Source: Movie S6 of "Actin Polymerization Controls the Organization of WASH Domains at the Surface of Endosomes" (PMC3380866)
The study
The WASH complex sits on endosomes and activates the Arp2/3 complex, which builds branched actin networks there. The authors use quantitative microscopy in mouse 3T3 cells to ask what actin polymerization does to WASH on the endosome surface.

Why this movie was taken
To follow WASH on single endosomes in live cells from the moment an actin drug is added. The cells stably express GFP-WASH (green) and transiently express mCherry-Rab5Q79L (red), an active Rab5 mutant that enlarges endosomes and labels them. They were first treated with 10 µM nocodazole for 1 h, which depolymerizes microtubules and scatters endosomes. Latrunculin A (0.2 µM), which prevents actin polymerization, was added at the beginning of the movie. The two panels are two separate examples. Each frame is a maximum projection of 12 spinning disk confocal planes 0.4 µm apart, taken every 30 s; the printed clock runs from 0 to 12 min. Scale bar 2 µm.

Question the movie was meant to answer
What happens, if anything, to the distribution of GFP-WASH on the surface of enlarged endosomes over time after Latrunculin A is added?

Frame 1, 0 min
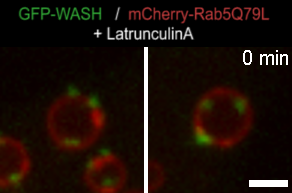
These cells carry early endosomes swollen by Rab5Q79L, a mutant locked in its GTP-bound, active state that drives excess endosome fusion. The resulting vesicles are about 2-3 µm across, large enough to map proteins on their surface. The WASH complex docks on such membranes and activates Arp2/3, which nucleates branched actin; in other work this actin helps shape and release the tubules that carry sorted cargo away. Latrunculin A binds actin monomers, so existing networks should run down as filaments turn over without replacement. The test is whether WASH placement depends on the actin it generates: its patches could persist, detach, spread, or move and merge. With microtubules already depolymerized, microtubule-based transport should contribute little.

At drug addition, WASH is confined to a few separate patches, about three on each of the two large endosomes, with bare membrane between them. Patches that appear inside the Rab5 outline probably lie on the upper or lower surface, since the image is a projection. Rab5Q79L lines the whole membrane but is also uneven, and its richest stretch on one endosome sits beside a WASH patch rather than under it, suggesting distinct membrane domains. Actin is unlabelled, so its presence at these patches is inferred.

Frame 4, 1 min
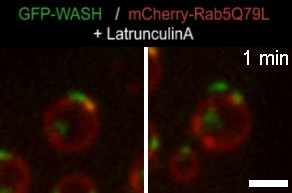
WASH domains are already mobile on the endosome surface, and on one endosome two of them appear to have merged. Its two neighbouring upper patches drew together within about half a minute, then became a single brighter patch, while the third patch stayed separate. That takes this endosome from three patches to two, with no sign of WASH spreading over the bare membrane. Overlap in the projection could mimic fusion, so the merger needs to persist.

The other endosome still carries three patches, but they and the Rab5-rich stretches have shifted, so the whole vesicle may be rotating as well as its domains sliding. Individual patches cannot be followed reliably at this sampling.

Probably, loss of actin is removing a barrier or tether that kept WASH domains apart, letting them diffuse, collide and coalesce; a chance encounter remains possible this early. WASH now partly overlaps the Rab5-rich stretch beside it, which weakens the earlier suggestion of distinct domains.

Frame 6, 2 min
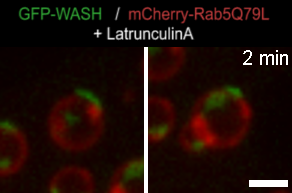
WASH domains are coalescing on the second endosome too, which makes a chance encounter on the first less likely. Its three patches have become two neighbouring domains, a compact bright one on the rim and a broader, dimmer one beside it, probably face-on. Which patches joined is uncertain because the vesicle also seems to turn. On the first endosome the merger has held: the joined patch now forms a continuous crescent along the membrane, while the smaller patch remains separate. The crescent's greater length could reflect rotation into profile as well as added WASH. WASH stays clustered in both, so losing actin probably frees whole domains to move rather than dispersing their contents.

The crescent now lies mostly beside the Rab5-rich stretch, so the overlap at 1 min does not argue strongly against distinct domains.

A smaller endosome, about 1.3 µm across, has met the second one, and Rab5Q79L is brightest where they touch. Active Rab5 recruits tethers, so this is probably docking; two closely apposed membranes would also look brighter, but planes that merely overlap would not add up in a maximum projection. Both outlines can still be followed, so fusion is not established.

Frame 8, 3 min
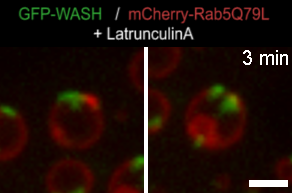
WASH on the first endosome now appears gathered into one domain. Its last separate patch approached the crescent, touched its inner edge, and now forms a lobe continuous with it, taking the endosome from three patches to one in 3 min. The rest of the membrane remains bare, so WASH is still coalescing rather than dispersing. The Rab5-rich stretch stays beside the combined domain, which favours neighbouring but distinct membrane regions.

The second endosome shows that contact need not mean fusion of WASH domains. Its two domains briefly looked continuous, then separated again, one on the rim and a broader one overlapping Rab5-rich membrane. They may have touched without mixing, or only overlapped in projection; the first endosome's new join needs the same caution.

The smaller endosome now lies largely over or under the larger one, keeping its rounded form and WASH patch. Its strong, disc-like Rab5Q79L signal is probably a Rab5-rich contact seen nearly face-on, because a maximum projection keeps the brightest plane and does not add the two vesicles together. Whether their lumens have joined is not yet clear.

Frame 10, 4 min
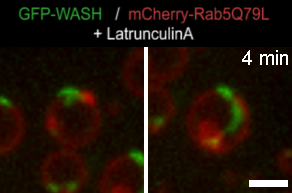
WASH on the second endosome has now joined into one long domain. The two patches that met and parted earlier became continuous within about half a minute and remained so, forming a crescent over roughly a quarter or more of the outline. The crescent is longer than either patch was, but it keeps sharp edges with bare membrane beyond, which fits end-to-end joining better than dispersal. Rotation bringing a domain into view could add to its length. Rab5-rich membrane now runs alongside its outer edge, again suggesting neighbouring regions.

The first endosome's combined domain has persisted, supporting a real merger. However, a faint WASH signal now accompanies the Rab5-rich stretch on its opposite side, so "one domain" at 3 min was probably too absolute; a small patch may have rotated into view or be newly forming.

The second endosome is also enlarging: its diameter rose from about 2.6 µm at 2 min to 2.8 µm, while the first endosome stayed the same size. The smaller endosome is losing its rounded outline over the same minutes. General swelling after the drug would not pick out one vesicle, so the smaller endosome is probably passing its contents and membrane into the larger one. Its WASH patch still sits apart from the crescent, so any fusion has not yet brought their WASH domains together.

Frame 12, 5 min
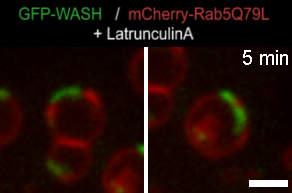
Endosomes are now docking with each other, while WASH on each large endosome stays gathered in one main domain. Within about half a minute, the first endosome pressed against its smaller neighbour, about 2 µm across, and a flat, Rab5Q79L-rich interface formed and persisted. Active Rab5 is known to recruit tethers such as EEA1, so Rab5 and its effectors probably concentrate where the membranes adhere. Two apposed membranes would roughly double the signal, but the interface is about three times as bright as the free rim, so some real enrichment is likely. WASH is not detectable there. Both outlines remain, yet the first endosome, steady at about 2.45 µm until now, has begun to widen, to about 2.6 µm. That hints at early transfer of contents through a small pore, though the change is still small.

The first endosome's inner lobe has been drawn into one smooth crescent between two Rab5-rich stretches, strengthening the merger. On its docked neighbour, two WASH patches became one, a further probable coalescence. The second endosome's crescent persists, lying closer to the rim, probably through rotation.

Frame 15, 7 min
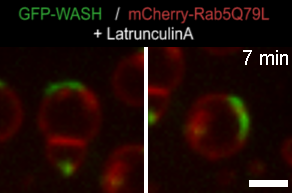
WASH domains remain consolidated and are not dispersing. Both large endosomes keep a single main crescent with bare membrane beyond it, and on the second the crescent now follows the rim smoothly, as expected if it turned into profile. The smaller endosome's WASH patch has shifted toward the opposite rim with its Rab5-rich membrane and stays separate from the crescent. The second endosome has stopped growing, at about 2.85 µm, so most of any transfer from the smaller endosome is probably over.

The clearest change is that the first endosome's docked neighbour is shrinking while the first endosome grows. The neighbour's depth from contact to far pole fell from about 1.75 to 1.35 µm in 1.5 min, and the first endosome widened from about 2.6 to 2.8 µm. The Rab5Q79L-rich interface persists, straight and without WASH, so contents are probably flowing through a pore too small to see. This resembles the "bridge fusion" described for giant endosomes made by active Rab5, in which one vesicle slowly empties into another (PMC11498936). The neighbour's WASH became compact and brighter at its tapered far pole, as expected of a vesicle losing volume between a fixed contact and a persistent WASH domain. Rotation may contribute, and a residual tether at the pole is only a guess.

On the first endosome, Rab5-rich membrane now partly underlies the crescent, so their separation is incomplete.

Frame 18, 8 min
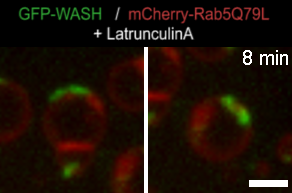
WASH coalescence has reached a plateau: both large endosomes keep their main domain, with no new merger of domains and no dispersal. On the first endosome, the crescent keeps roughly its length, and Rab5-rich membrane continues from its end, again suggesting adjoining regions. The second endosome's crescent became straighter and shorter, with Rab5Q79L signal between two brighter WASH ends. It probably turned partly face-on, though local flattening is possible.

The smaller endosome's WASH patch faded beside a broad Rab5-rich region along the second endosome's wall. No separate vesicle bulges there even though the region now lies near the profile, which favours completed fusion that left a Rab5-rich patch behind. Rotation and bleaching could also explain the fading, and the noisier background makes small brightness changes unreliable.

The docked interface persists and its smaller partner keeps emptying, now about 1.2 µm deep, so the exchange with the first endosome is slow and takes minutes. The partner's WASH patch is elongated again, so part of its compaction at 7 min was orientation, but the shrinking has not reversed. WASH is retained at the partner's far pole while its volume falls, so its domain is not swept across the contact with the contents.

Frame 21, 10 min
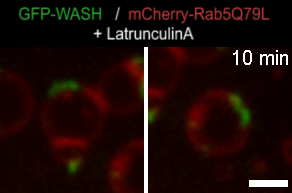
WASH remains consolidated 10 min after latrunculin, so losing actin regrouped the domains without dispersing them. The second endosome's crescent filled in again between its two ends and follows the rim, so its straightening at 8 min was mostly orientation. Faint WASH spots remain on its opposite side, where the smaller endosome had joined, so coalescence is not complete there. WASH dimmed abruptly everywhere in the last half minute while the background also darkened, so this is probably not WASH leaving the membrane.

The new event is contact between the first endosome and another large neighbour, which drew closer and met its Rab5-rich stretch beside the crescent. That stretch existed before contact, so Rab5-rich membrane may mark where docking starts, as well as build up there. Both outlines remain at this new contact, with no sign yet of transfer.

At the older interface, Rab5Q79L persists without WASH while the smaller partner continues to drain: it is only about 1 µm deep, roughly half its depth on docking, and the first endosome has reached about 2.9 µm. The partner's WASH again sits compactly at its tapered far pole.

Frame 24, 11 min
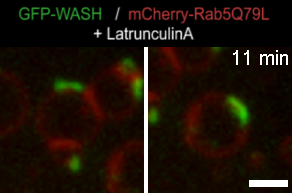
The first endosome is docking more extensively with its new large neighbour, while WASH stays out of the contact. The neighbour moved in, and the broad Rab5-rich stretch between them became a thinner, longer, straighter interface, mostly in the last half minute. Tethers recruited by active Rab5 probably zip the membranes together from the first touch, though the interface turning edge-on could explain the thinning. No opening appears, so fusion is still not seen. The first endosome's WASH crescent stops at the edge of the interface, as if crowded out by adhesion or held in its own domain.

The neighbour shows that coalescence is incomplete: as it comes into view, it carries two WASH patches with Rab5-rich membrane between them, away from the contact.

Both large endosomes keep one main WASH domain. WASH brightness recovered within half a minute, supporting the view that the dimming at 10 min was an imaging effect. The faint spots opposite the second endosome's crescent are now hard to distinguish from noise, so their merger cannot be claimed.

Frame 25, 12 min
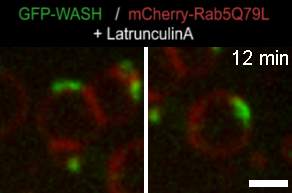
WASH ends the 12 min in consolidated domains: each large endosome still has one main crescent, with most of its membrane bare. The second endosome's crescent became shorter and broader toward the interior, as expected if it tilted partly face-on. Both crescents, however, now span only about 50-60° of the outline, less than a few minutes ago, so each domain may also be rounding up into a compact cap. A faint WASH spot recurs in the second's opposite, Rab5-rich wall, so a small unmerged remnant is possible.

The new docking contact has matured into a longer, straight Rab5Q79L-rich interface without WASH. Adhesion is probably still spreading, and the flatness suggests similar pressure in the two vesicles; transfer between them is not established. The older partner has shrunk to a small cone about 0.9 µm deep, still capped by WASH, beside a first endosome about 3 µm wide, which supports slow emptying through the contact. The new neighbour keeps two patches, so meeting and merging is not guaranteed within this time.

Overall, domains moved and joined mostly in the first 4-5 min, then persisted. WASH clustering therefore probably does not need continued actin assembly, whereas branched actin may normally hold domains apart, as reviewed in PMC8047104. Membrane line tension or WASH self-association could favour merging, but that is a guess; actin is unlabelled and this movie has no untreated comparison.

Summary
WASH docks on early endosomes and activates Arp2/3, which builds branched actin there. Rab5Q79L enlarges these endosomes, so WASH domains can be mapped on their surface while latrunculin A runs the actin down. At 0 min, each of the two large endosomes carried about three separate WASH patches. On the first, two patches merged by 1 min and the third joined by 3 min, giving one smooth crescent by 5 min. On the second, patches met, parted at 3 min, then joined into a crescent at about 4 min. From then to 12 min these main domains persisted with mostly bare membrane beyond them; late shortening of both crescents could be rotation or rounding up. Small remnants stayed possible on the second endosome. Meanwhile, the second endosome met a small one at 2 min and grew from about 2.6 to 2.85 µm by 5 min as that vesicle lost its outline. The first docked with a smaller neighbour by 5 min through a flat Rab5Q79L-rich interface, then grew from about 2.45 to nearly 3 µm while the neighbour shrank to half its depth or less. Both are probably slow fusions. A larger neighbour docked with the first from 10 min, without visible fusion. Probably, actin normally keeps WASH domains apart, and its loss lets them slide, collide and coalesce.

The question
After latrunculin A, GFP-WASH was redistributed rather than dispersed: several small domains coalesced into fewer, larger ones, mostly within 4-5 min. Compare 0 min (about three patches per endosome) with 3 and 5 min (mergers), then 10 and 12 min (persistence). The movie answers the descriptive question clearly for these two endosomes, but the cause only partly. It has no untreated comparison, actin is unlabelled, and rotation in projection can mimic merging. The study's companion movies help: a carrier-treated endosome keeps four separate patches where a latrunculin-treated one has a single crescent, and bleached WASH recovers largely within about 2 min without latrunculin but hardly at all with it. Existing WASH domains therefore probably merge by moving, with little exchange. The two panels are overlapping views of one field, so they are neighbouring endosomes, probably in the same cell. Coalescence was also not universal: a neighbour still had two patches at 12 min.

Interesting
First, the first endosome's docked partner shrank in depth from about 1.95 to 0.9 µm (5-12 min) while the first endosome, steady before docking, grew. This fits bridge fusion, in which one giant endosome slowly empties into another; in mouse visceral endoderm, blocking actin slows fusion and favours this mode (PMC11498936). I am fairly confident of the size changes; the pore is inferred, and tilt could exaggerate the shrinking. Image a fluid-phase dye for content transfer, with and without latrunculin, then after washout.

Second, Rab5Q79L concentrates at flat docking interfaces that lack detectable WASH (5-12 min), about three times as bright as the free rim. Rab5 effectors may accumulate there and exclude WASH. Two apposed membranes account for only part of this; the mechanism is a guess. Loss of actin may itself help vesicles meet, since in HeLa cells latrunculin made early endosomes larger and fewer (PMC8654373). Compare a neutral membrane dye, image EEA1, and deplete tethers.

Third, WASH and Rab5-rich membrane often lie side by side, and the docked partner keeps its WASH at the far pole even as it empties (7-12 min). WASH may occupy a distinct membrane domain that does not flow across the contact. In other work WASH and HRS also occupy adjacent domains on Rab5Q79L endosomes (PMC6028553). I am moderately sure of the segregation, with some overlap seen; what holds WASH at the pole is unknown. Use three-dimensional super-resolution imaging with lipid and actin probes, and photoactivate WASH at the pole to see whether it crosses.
====
» WORK TASK: Please return exactly the lines from the opening line of the data above through the line with "Frame 1, 0 min", both included and nothing else.

» ANSWER SPACE:
Source: Movie S6 of "Actin Polymerization Controls the Organization of WASH Domains at the Surface of Endosomes" (PMC3380866)
The study
The WASH complex sits on endosomes and activates the Arp2/3 complex, which builds branched actin networks there. The authors use quantitative microscopy in mouse 3T3 cells to ask what actin polymerization does to WASH on the endosome surface.

Why this movie was taken
To follow WASH on single endosomes in live cells from the moment an actin drug is added. The cells stably express GFP-WASH (green) and transiently express mCherry-Rab5Q79L (red), an active Rab5 mutant that enlarges endosomes and labels them. They were first treated with 10 µM nocodazole for 1 h, which depolymerizes microtubules and scatters endosomes. Latrunculin A (0.2 µM), which prevents actin polymerization, was added at the beginning of the movie. The two panels are two separate examples. Each frame is a maximum projection of 12 spinning disk confocal planes 0.4 µm apart, taken every 30 s; the printed clock runs from 0 to 12 min. Scale bar 2 µm.

Question the movie was meant to answer
What happens, if anything, to the distribution of GFP-WASH on the surface of enlarged endosomes over time after Latrunculin A is added?

Frame 1, 0 min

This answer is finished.